_YOUR ASSIGNMENT:_ Write out the listing below without alteration, omitting its pictures.

· · · ·

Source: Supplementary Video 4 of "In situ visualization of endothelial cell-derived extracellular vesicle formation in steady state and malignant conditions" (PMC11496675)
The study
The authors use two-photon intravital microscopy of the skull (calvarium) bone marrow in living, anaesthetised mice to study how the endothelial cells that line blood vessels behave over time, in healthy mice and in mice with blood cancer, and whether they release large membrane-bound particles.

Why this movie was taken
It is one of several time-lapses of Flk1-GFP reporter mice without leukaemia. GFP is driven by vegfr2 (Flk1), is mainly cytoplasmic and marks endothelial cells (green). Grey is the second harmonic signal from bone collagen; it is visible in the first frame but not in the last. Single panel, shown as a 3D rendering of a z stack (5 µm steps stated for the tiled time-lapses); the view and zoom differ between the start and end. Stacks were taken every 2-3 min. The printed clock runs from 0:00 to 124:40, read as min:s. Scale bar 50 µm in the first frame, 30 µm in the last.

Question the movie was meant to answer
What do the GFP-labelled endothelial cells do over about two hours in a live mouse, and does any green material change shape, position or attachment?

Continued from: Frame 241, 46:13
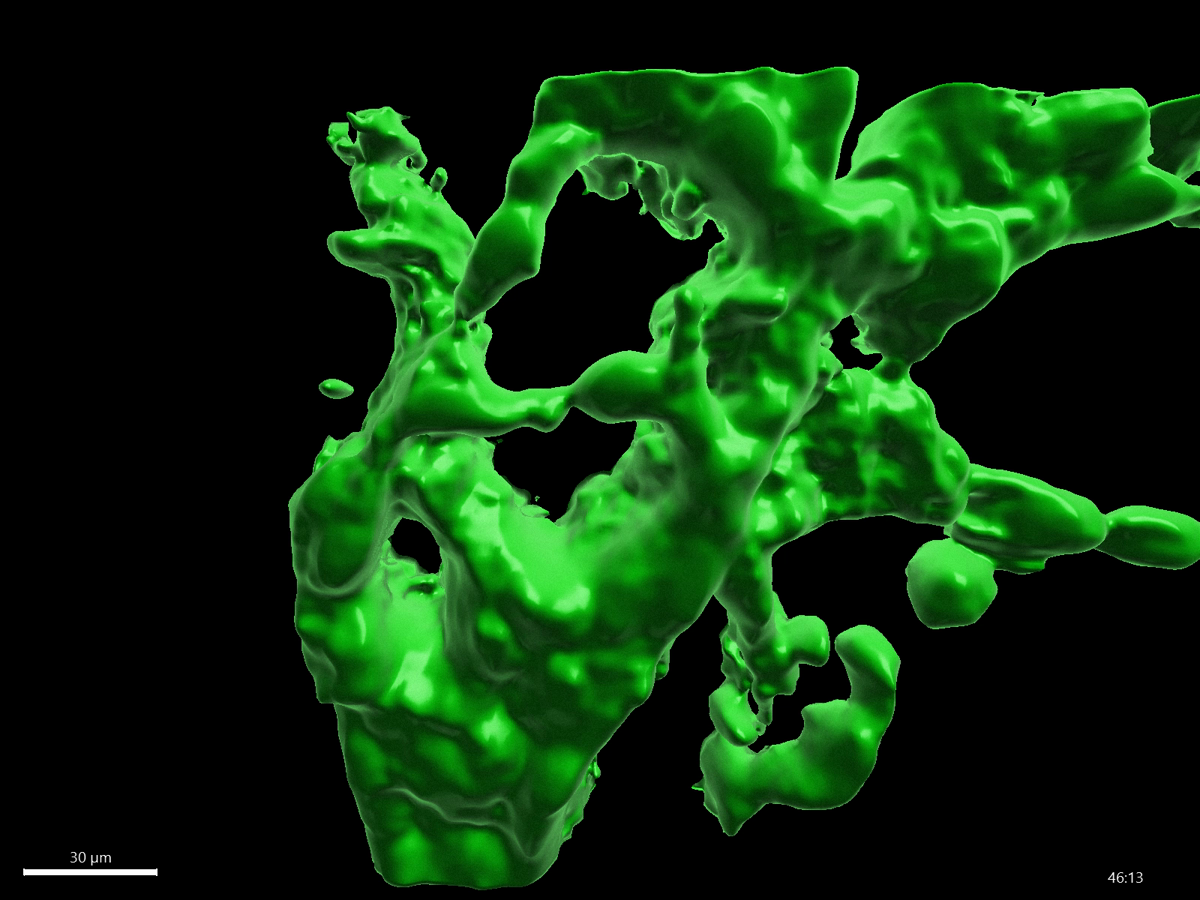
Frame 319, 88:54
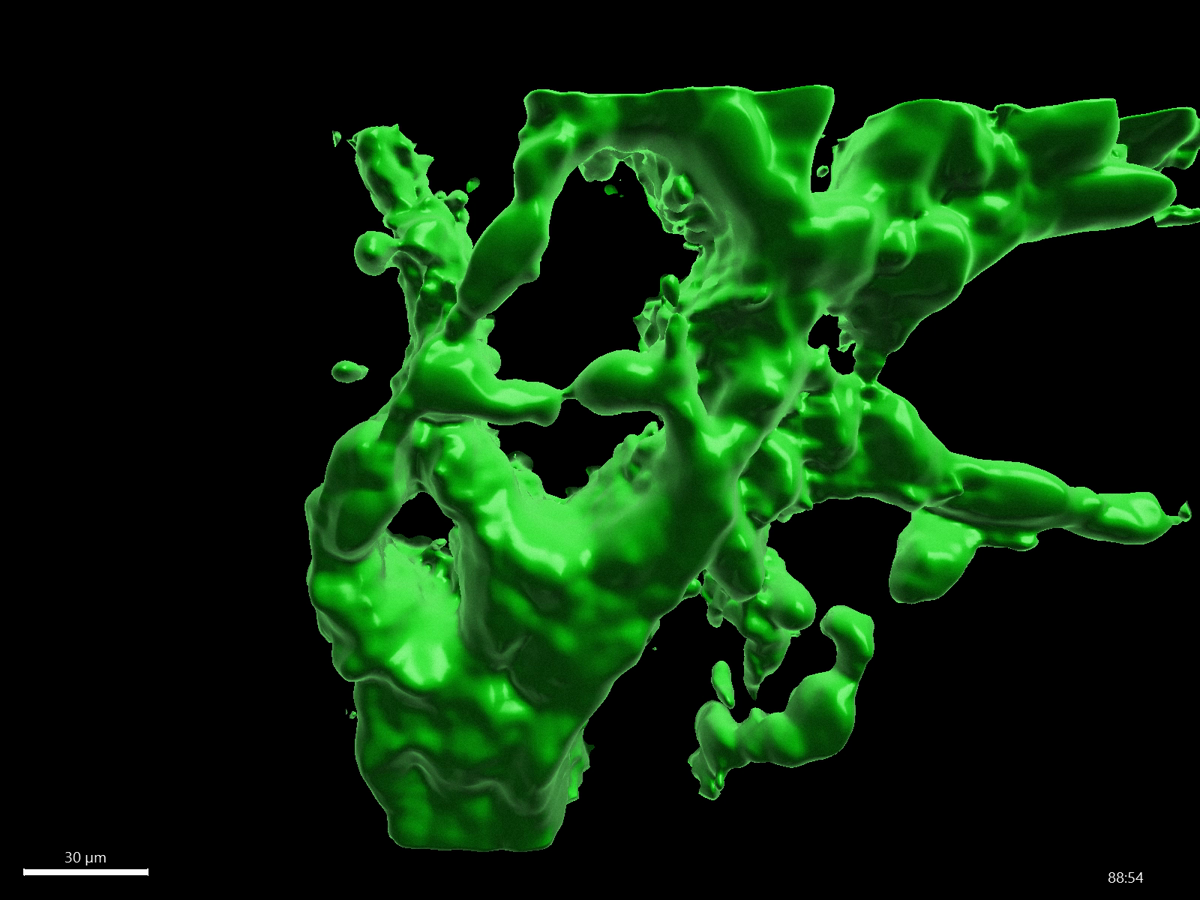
The endothelium holds its main network over these 43 minutes while its side processes keep changing shape. On the upper trunk beside the large loop, a flat shelf contracts into a finger-like lobe by about 60 minutes, hangs by a thin neck at about 66 and is now a ball roughly 9 µm across. Cortical tension gathering cytoplasm into a bud could do this; it remains attached. The finger-like process above the bridge also necks: its tip stands apart at about 80 minutes, rejoins, and is apart again now, so it is a bud near separation rather than a released piece.

The small oval stays several micrometres from the wall but drops out of view for one stack at about 48-51 minutes, so it lies close to the detection cutoff. Flow would have swept it away; it is probably lodged in tissue or held by an unseen tether.

The chain's sphere has lengthened into a lobe broadly joined to its neighbour, so rounding here was reversible. The hook becomes slimmer and more beaded, though fading GFP could exaggerate this. The bridge opens by about 2 µm for one stack at 54-57 minutes and rejoins, so it shows no lasting rupture.

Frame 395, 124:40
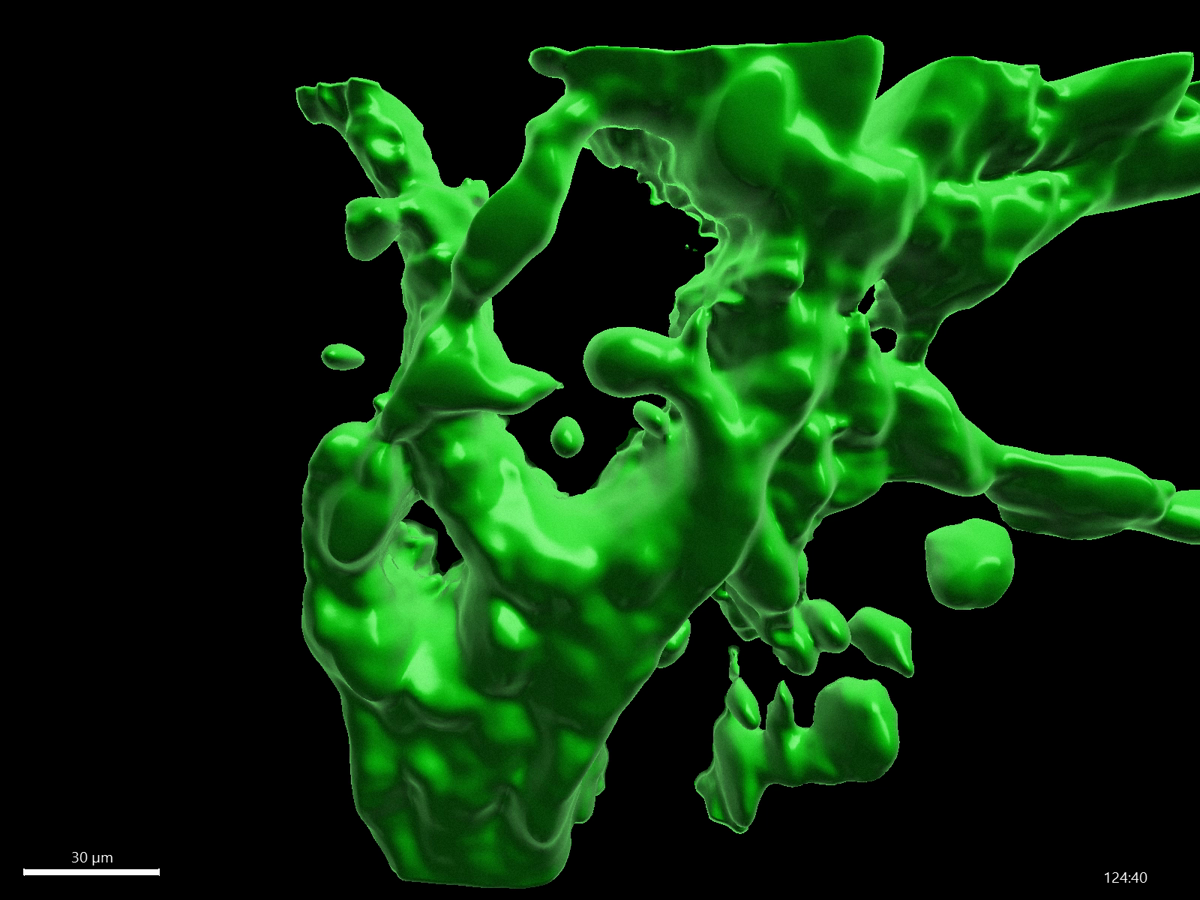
The healthy endothelium keeps its main trunks and loops, but its thin processes now neck, part and leave rounded pieces. The bridge is open at 96:34; at 99:18 a droplet roughly 8 by 11 µm hangs between its ends, tapering toward one drawn-out stump. The swelling that had hung at this neck is gone, so the droplet probably pinched from it. The bridge rejoins by 102:02. The droplet tapers back to touch it at 108:03 and 113:32, then stays clear. From 116:16 the bridge is open to the end, but the gap swings between about 2 and 5.5 µm and the stumps alternate between round and pointed, so the final 15 µm knob is weak evidence of recoil.

The finger-like process repeats this: its tip swells on a thin neck at 99:18, appears as a separate ball from 102:02, enlarges from about 7 to 10 µm and vanishes at 116:16, its fate unknown.

The trunk's bud looks detached at 91-93 minutes but rejoins, as does the hook's tip before parting again. The chain's lobe rounds to about 20 µm and ends with a clear gap. A small body appears under the knob only in the last stack. Total GFP loss at 93:50-96:01 is missing data. Light damage and unseen tethers remain possible.

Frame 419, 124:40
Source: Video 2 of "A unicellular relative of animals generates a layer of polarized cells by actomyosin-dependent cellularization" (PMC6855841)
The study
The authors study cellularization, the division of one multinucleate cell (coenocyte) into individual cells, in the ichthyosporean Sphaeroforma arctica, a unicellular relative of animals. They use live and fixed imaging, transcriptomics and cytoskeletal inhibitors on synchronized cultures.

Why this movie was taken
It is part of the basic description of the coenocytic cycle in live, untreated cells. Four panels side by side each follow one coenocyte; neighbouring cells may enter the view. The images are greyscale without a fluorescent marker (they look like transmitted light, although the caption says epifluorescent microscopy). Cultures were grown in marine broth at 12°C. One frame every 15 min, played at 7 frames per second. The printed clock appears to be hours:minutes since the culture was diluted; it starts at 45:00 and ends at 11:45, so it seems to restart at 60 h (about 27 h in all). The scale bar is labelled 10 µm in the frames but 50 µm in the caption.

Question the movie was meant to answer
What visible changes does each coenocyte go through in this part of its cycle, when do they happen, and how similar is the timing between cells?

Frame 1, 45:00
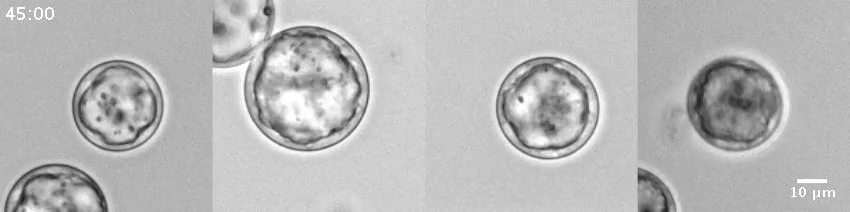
Each panel holds a single coenocyte of *Sphaeroforma arctica*: one walled cell in which many nuclei share the same cytoplasm. In other work on this species, the nuclei divide in near synchrony without cytokinesis while the cell enlarges, and they sit evenly spaced at the cortex. Plasma membrane then grows inward between them, dependent on actomyosin, and the resulting cells are eventually released (PMC13710129). Following four untreated cells tests which of these steps can be seen, and how closely separate cells keep the same timing.

At 45:00 all four are still undivided, as no internal boundary partitions any of them into cells. A smooth, round wall encloses each one, and inside it runs a wavy dark contour. This contour could be the inner edge of a cortical cytoplasmic layer, or plasma membrane drawn back from the wall; unlabelled optics cannot decide. The bright interior of the first three looks vacuole-like and is crossed in the largest by a grainy band that is likely cytoplasm. An earlier description of cells grown in this medium at 12°C reports no large vacuoles (PMC6013282), so the nature of the interior stays open. The dark granules may be lipid or other stores, and nuclei cannot be identified. The fourth looks denser, through either different contents or different focus. The cells already differ in size, so timing can be compared against volume.

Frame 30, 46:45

· · · ·

_EXPECTED OUTPUT:_
Source: Supplementary Video 4 of "In situ visualization of endothelial cell-derived extracellular vesicle formation in steady state and malignant conditions" (PMC11496675)
The study
The authors use two-photon intravital microscopy of the skull (calvarium) bone marrow in living, anaesthetised mice to study how the endothelial cells that line blood vessels behave over time, in healthy mice and in mice with blood cancer, and whether they release large membrane-bound particles.

Why this movie was taken
It is one of several time-lapses of Flk1-GFP reporter mice without leukaemia. GFP is driven by vegfr2 (Flk1), is mainly cytoplasmic and marks endothelial cells (green). Grey is the second harmonic signal from bone collagen; it is visible in the first frame but not in the last. Single panel, shown as a 3D rendering of a z stack (5 µm steps stated for the tiled time-lapses); the view and zoom differ between the start and end. Stacks were taken every 2-3 min. The printed clock runs from 0:00 to 124:40, read as min:s. Scale bar 50 µm in the first frame, 30 µm in the last.

Question the movie was meant to answer
What do the GFP-labelled endothelial cells do over about two hours in a live mouse, and does any green material change shape, position or attachment?

Continued from: Frame 241, 46:13
Frame 319, 88:54
The endothelium holds its main network over these 43 minutes while its side processes keep changing shape. On the upper trunk beside the large loop, a flat shelf contracts into a finger-like lobe by about 60 minutes, hangs by a thin neck at about 66 and is now a ball roughly 9 µm across. Cortical tension gathering cytoplasm into a bud could do this; it remains attached. The finger-like process above the bridge also necks: its tip stands apart at about 80 minutes, rejoins, and is apart again now, so it is a bud near separation rather than a released piece.

The small oval stays several micrometres from the wall but drops out of view for one stack at about 48-51 minutes, so it lies close to the detection cutoff. Flow would have swept it away; it is probably lodged in tissue or held by an unseen tether.

The chain's sphere has lengthened into a lobe broadly joined to its neighbour, so rounding here was reversible. The hook becomes slimmer and more beaded, though fading GFP could exaggerate this. The bridge opens by about 2 µm for one stack at 54-57 minutes and rejoins, so it shows no lasting rupture.

Frame 395, 124:40
The healthy endothelium keeps its main trunks and loops, but its thin processes now neck, part and leave rounded pieces. The bridge is open at 96:34; at 99:18 a droplet roughly 8 by 11 µm hangs between its ends, tapering toward one drawn-out stump. The swelling that had hung at this neck is gone, so the droplet probably pinched from it. The bridge rejoins by 102:02. The droplet tapers back to touch it at 108:03 and 113:32, then stays clear. From 116:16 the bridge is open to the end, but the gap swings between about 2 and 5.5 µm and the stumps alternate between round and pointed, so the final 15 µm knob is weak evidence of recoil.

The finger-like process repeats this: its tip swells on a thin neck at 99:18, appears as a separate ball from 102:02, enlarges from about 7 to 10 µm and vanishes at 116:16, its fate unknown.

The trunk's bud looks detached at 91-93 minutes but rejoins, as does the hook's tip before parting again. The chain's lobe rounds to about 20 µm and ends with a clear gap. A small body appears under the knob only in the last stack. Total GFP loss at 93:50-96:01 is missing data. Light damage and unseen tethers remain possible.

Frame 419, 124:40
Source: Video 2 of "A unicellular relative of animals generates a layer of polarized cells by actomyosin-dependent cellularization" (PMC6855841)
The study
The authors study cellularization, the division of one multinucleate cell (coenocyte) into individual cells, in the ichthyosporean Sphaeroforma arctica, a unicellular relative of animals. They use live and fixed imaging, transcriptomics and cytoskeletal inhibitors on synchronized cultures.

Why this movie was taken
It is part of the basic description of the coenocytic cycle in live, untreated cells. Four panels side by side each follow one coenocyte; neighbouring cells may enter the view. The images are greyscale without a fluorescent marker (they look like transmitted light, although the caption says epifluorescent microscopy). Cultures were grown in marine broth at 12°C. One frame every 15 min, played at 7 frames per second. The printed clock appears to be hours:minutes since the culture was diluted; it starts at 45:00 and ends at 11:45, so it seems to restart at 60 h (about 27 h in all). The scale bar is labelled 10 µm in the frames but 50 µm in the caption.

Question the movie was meant to answer
What visible changes does each coenocyte go through in this part of its cycle, when do they happen, and how similar is the timing between cells?

Frame 1, 45:00
Each panel holds a single coenocyte of *Sphaeroforma arctica*: one walled cell in which many nuclei share the same cytoplasm. In other work on this species, the nuclei divide in near synchrony without cytokinesis while the cell enlarges, and they sit evenly spaced at the cortex. Plasma membrane then grows inward between them, dependent on actomyosin, and the resulting cells are eventually released (PMC13710129). Following four untreated cells tests which of these steps can be seen, and how closely separate cells keep the same timing.

At 45:00 all four are still undivided, as no internal boundary partitions any of them into cells. A smooth, round wall encloses each one, and inside it runs a wavy dark contour. This contour could be the inner edge of a cortical cytoplasmic layer, or plasma membrane drawn back from the wall; unlabelled optics cannot decide. The bright interior of the first three looks vacuole-like and is crossed in the largest by a grainy band that is likely cytoplasm. An earlier description of cells grown in this medium at 12°C reports no large vacuoles (PMC6013282), so the nature of the interior stays open. The dark granules may be lipid or other stores, and nuclei cannot be identified. The fourth looks denser, through either different contents or different focus. The cells already differ in size, so timing can be compared against volume.

Frame 30, 46:45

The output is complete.